— PROVIDED INFORMATION —
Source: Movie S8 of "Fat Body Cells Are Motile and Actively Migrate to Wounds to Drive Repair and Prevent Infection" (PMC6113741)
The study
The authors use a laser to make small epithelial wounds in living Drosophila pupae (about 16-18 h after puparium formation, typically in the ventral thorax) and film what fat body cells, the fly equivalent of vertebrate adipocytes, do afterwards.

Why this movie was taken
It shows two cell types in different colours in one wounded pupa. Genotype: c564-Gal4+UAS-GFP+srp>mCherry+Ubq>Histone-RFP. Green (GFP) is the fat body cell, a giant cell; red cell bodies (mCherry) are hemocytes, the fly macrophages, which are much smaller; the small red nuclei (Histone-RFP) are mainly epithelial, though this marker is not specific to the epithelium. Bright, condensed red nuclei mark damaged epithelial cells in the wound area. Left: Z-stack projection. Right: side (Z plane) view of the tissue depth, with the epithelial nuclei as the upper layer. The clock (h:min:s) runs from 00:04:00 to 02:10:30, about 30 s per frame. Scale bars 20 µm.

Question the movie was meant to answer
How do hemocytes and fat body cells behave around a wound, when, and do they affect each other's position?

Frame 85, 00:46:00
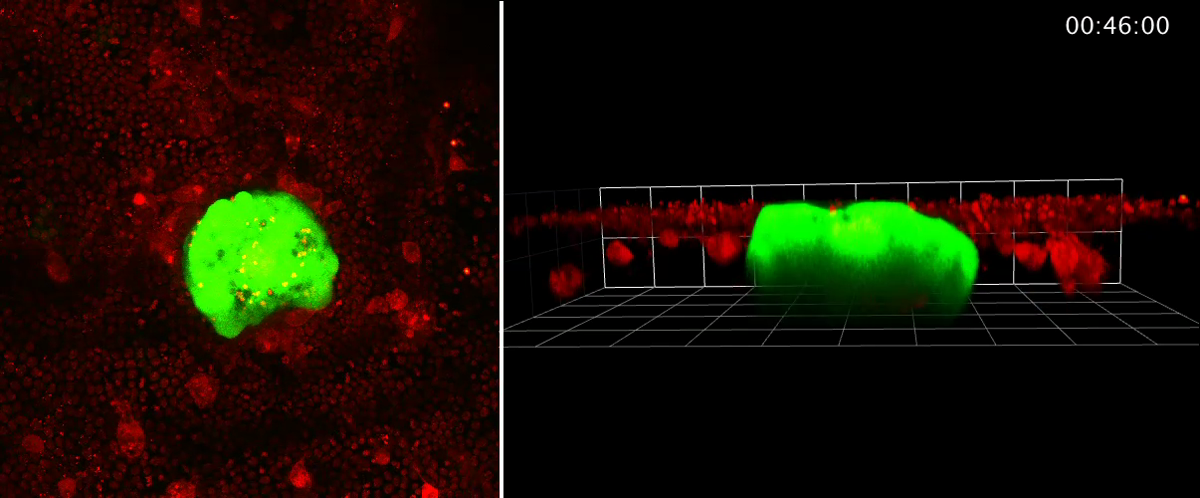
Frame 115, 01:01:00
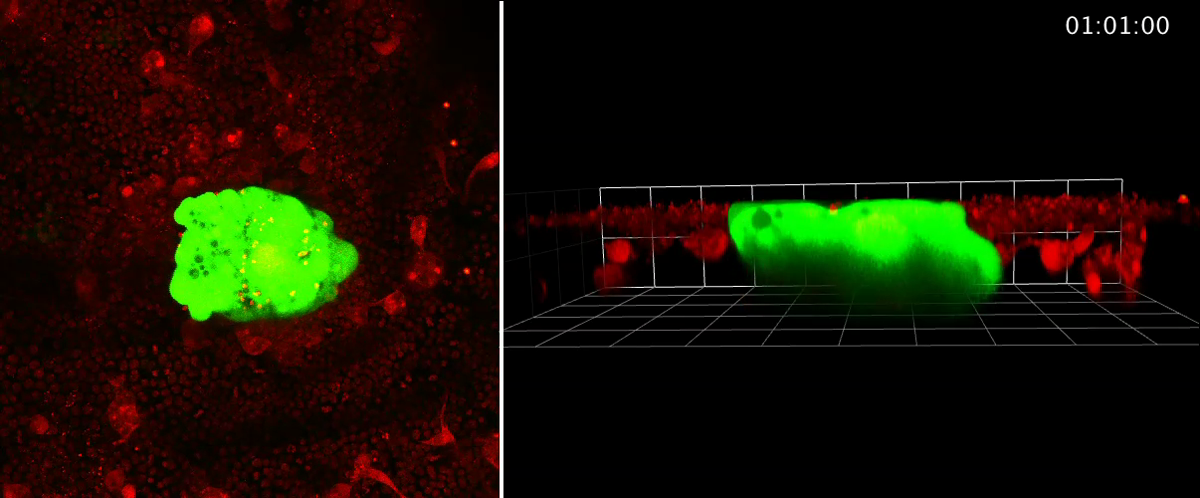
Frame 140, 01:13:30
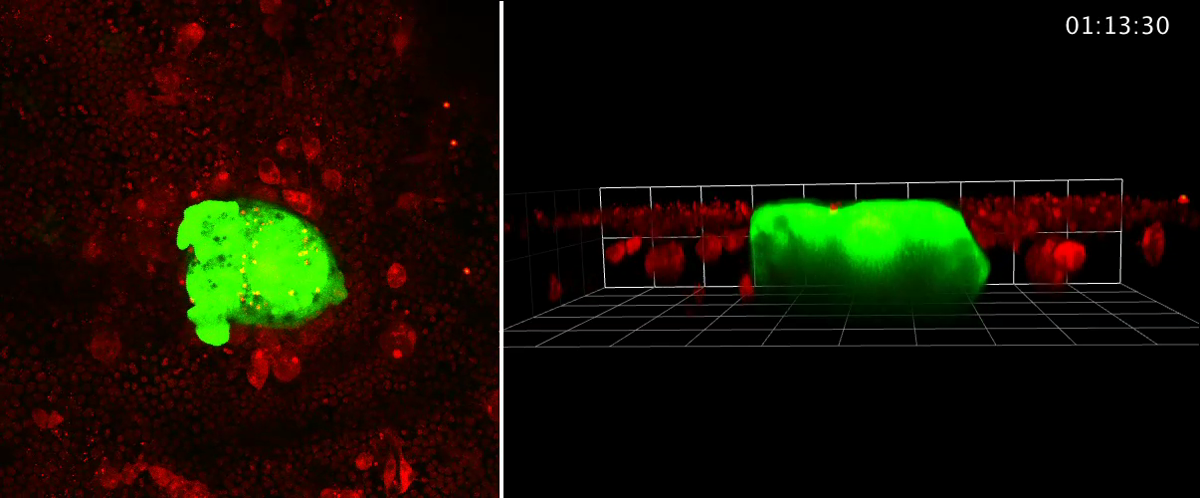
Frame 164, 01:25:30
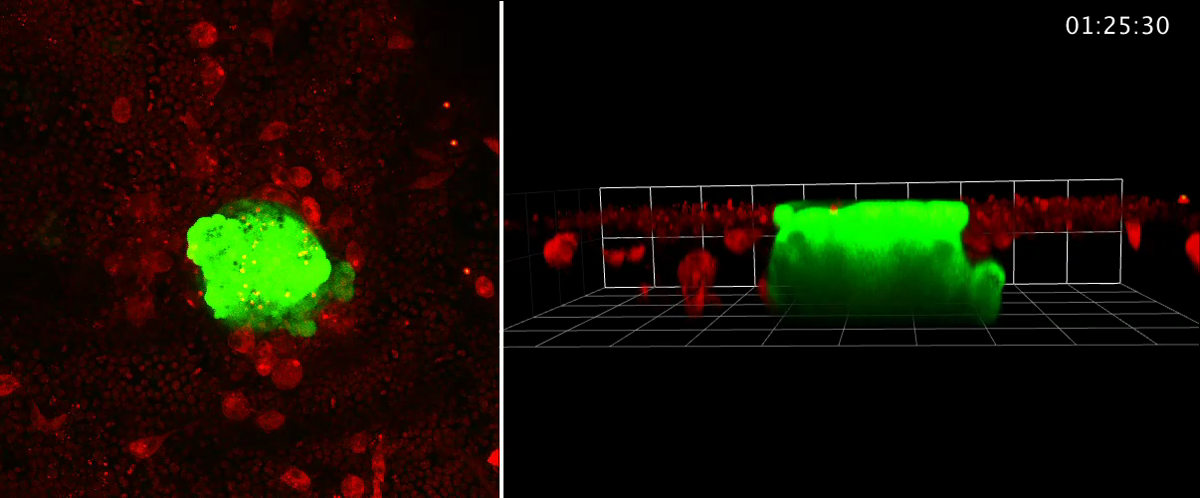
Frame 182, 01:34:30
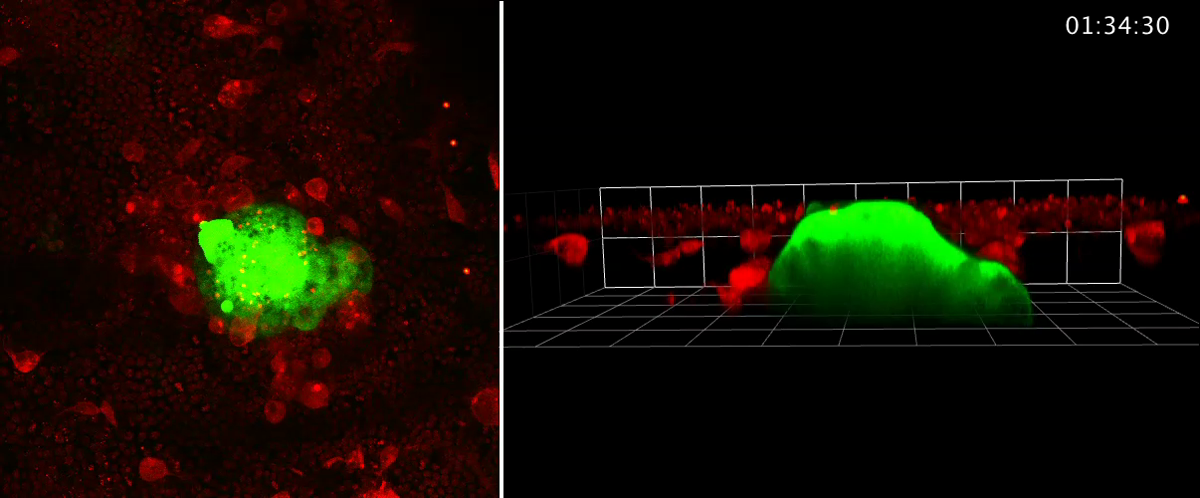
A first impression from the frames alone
The cap may be a rivet-like plug pushed into or through the epithelial hole, rather than a cell pressed flat underneath. Seen: in side view the brightest GFP reaches up into the nuclear layer and about to its top. At 01:19:30-01:25:30 a wide rim overhangs a narrower, dimmer body, and at 01:27:00 a bright knob projects sideways within the nuclear-layer level. From above, the rear-side lobes have sharp, scalloped edges, appear to extend beyond the original wound, and show no obvious healthy nuclei over them. Inference: the cell could herniate through the gap and spread between the epithelium and the overlying cuticle, or wedge among the epithelial cells. That would be a mechanical plug and could explain the stable position, the overhang and the difficult release. Saturated GFP, projection and axial blur could give the same appearance, so the geometry is open.

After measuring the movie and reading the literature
Fat cell pushes up into the skin hole
A giant fly fat cell does not just press against a skin wound from below but pushes up into the hole, sometimes with a small overhanging lip; the source paper already draws and describes this plugging, and whether the lip holds the cell in place is untested.

The file has no membrane or cuticle label, and saturated green hides dim nuclei, so where the lobes lie relative to the epithelium cannot be decided here. Nor can any holding role be tested.

What can be seen is that this fat body cell enters the hole. In side view its top rises into the nuclear layer by frame 73 and stays at rows 198-200 to frame 201, while its width at that level grows and then shrinks. That is how a soft cell spreading under a stiff ceiling would look; that the ceiling is cuticle is inference. In 5 of 5 other side-view recordings a fat body cell at the wound also reaches into the nuclear layer, though by a narrow tip in one.

The overhanging rim is weaker than described. At the most cautious threshold it reaches 10 px (3.7 um) in 13 of 95 frames of the window and in none of 60 earlier frames. It appears in 35 of 95 at a high threshold, so fading with depth exaggerates it. Some frames in the reported interval, such as 152, have almost none, and deeper down the cell is as wide as the rim or wider. The knob at frame 167 is real, about 7 um, and gone by frame 170, as a bleb would be. Between 27 and 40% of the bright cap lies outside the first damage zone, but that zone is not the later wound edge.

Elsewhere an outward lip is clear in 2 of 5 recordings, slight in 1 and not seen in 2. In Movie S5 Fascin signal spreads past the wound margin, with the caution that the stack may end there. In the large-wound clip of Movie S2 a thin green layer lies at or above the nuclei. Against a general lip, Figure 4D appears to show the cell mostly within the wound margin, and the sections of Figure 5B-C show no long flange.

The source paper already contains the main point. It describes cells 'wedged into the wound gap' with protrusions that 'reached around and out of the wound margin'. The schematics of Figures 1B and 4E draw the cell filling the hole up to the cuticle, and Figure 5A shows a cap much like this one. Figure S3 shows this movie without the overhang window.

What is left is a lip that acts as a rivet. The rim narrows gradually before the cell drops, which gives no sign of a difficult release. The finding is largely a rereading of the published plug.

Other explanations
(1) Rendering only (saturation, axial blur, depth attenuation). For: overhang count depends on threshold (13, 17, 35 of 95), 42-68% saturation. Against: still present at threshold 60, where it would be smallest, and 0 of 60 earlier frames; knob comes and goes within 3 min. About 25% as the full explanation of the rim here. (2) The wound enlarged and the lobes fill a wider hole, no lip. Hole edge unlabelled; compatible with the plug; about 25%. (3) Lobes wedge among or under neighbouring epithelial cells; not excluded, about 20% (can coexist). (4) Cell flat beneath intact epithelium: top within the nuclear layer in this cell and 5 of 5 recordings, sections in Fig 5B-C; under 5%. (5) Rivet-like anchor that delays release: untested, and what is seen goes against it, since width falls from 214 to 46 px before the cell drops.

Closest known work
PMC6113741 (source, opened): same cells, same plug, blebs and protrusions out of the wound margin. Left as new: only the intermittent overhang in this one movie and the untested idea that it holds the cell. PMC12148041 (opened at passages): same cells swimming without wounds, no lamellipodia and rare blebs; no plug geometry in the passages read. PMC479041 (abstract only, not opened): larval puncture wounds form a plug, then a scab; fat body cells not mentioned in the abstract.

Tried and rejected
Nuclei over the lobes in the red channel: no power; lobe texture persistence 0.18-0.53 against 0.70-0.86 in epithelium could be clipping. First damage zone as hole edge: proxy only. My earlier statement that frames 156-164 show 11-18 px at every threshold was wrong: frame 156 is 5 px at threshold 60, and a full count gives 13 of 95 frames. Top-green versus top-red rows in S2 and S5 are affected by tissue tilt. First script failed on a missing module. Searches for closer plug-geometry papers found none.

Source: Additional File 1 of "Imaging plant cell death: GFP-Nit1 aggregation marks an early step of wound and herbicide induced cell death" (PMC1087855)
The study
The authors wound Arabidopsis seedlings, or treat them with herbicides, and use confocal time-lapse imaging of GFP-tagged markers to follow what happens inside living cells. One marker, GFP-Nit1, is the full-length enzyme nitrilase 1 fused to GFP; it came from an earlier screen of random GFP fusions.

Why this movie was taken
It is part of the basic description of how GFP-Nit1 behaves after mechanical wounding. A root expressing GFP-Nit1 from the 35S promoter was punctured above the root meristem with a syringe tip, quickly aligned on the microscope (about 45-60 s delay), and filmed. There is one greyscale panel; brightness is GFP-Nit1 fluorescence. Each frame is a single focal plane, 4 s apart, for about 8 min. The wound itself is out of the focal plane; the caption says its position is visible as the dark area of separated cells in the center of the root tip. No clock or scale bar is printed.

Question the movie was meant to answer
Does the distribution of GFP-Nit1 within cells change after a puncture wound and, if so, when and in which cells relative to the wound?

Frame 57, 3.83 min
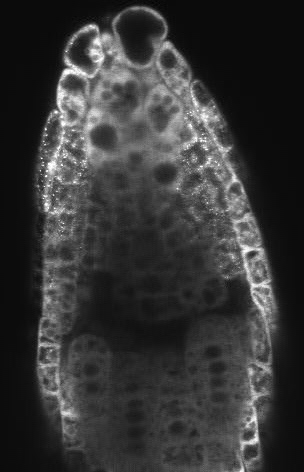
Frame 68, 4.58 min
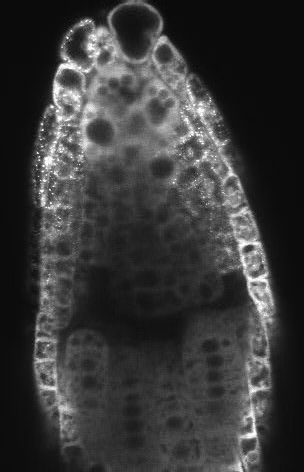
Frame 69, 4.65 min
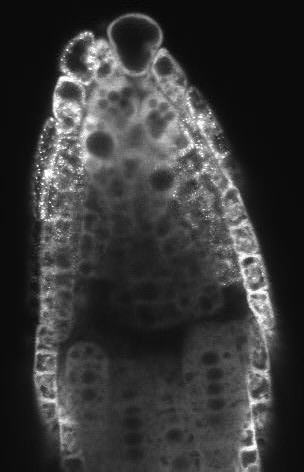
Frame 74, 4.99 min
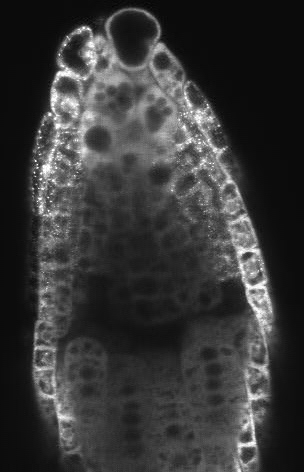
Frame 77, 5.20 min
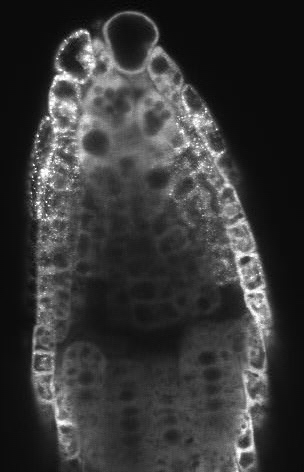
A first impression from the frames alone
Some of the brightest cells stay smooth while dimmer neighbours form puncta. Seen: outer cells between the punctate zone and the gap keep a strong, mostly diffuse GFP-Nit1 signal to the end, while the dimmer inner cells beside them are full of puncta. Inference: if brightness reflects enzyme concentration, overexpression above a solubility limit cannot by itself decide which cells cluster. A cell-specific signal, such as pH, redox, calcium or loss of contact with damaged cells, must add to it. Inner cells look dimmer partly because of tissue depth, so true concentrations need correction.

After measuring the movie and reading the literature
Enzyme brightness does not separate clumping root cells
In two wounded roots, cells that packed a fluorescent enzyme into granules and cells that left it spread out overlapped in enzyme brightness, so brightness did not clearly separate the two groups, although a weak effect remains possible.

A puncture wound makes GFP-Nit1 leave the cytosol and form granules. The first reader saw bright outer cells stay smooth beside dimmer granulated ones and argued that overexpression alone cannot choose the responders.

What could not be tested comes first: depth-corrected enzyme concentration, lines of different expression, other focal planes of this movie, and any pH, redox, calcium or viability signal. The cause is untested.

The observation holds for 2 of 4 outer cells. O1 and O2 finish with no more spots than at the start, while all three inner neighbours rise from none to 3-4 per 400 pixels. O3, beside the gap, gains dots along its edge, against the claim. O4 is unreadable: spots added artificially were mostly missed there, and fewer than half were found even in O1 and O2. The contrast in brightness also grows during the movie; O3 and O4 brighten as granulating cells lose diffuse signal, and O4 began as one of the dimmest.

Depth confounds outer against inner cells. Comparing the two flanks is fairer: four left-flank cells starting at 123-141 granulate, while O1 and O2 at 139 and 133 do not. Starting brightness did not significantly predict puncta in 11 cells (rho 0.28, p 0.40).

Additional File 3 gives a second root, projected through depth, whose granules later dissolve so that each cell's diffuse signal can be read. All 12 smooth cells fall within the brightness range of the 10 granulated cells. In 14 touching pairs the granulated cell is brighter in 7, or in 6 at the last time point. Four pairs I chose earlier mostly went the other way: the granulated cell was brighter in 3 of 4. With the loosest spot threshold, bright-end signal does correlate with puncta at one time point (rho 0.53, p 0.01), and every correlation is positive. A weak effect of amount is therefore possible, and so few cells cannot show equivalence.

I judge that something other than amount mainly selects responders, about 60%. Delay is the strongest form of this: left cells convert in turn and O3 reacts late. Layer identity and damage stay open.

The paper crops the smooth flank from Figure 1C and shows the patchwork in Figure 2C without comment. Its wild-type Nit1 pelleting after bromoxynil already speaks against a fusion artefact for the herbicide response. PMC7042715 reports silent epidermal neighbours after ablation. What is left as new is the per-cell count, from two roots: a modest control with no mechanism.

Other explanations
(a) Delay: smooth cells are later in a spreading response. For: left cells convert in turn, L2 and L3 reach 5.7 and 3.5 late; O3 gains dots late. Against: O1/O2 are still smooth more than 5 min after I2. 50% as contributor; it is one form of the best explanation, not of lasting resistance.
(b) Focal plane or display masking in the main movie. For: single plane, poor spot recovery in O3/O4 and under half in O1/O2. Against: smooth cells also in File 3 projections. 30% as sole cause for the main movie, under 10% for File 3.
(c) Concentration as a modifier. For: positive correlations, one at p 0.01. Against: 7/14 pairs and complete range overlap. 35%. As the only selector (solubility threshold): 10%.
(d) Layer identity (outer right cells perhaps lateral root cap). For: arrangement. Against as sole cause: cap-side right outer cells and left outer cells granulate. 25% as contributor.
(e) Smooth cells damaged and unable to respond: untested; vacuoles round up in O1-O3. 15%.

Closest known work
PMC1087855 (source, opened): same marker and movies; shows the patchwork (Fig 2C) and proposes a motile signal. Left as new: only the count of brightness against granulation (22 cells, 14 pairs in File 3; 11 cells in File 1).
PMC7042715 (nearest other paper, opened, passages): after laser ablation in Arabidopsis roots inward tissues respond most and an ablated epidermal cell's epidermal neighbours do not become flg22-responsive. Same: position-dependent response to damage, outer neighbours silent. Differs: 6 h immune reporters, and there receptor expression level does decide responsiveness.
PMC12187931 (opened, passages): calcium waves from an ablated root cortex cell; candidate signal, no Nit1.
PMC5258727 (opened): cites Nit1 aggregation and S-glutathionylation only.
PMC8360157 (opened): no aggregation passage. PMC12849811 (opened): only a short record available, no match.
Listings only: PMC9273615, PMC9939949, PMC6637149.

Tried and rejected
Automatic patch tracking froze on drifting tissue; replaced by hand keyframes. Spot threshold 0.12 in the main movie gave false baseline spots; raised to 0.22. Granularity standard deviation rejected: walls and vacuole rounding raise it in smooth cells. End-of-movie brightness rejected as concentration: granulation lowers diffuse signal. 'Smooth to the end' rejected for O3, open for O4. My earlier four-pair comparison in File 3 was selective and weighed too favourably; replaced by all touching pairs. File 3 at threshold 20 counts many specks in smooth cells (B1/B2 37/42) but is reported because it goes against the reading.

— THE TASK —
Transcribe only this stretch of the data: the line with "It shows two", the line with "Frame 182, 01:34:30", and every line in between. Leave out the pictures.

— WRITTEN ANSWER —
It shows two cell types in different colours in one wounded pupa. Genotype: c564-Gal4+UAS-GFP+srp>mCherry+Ubq>Histone-RFP. Green (GFP) is the fat body cell, a giant cell; red cell bodies (mCherry) are hemocytes, the fly macrophages, which are much smaller; the small red nuclei (Histone-RFP) are mainly epithelial, though this marker is not specific to the epithelium. Bright, condensed red nuclei mark damaged epithelial cells in the wound area. Left: Z-stack projection. Right: side (Z plane) view of the tissue depth, with the epithelial nuclei as the upper layer. The clock (h:min:s) runs from 00:04:00 to 02:10:30, about 30 s per frame. Scale bars 20 µm.

Question the movie was meant to answer
How do hemocytes and fat body cells behave around a wound, when, and do they affect each other's position?

Frame 85, 00:46:00
Frame 115, 01:01:00
Frame 140, 01:13:30
Frame 164, 01:25:30
Frame 182, 01:34:30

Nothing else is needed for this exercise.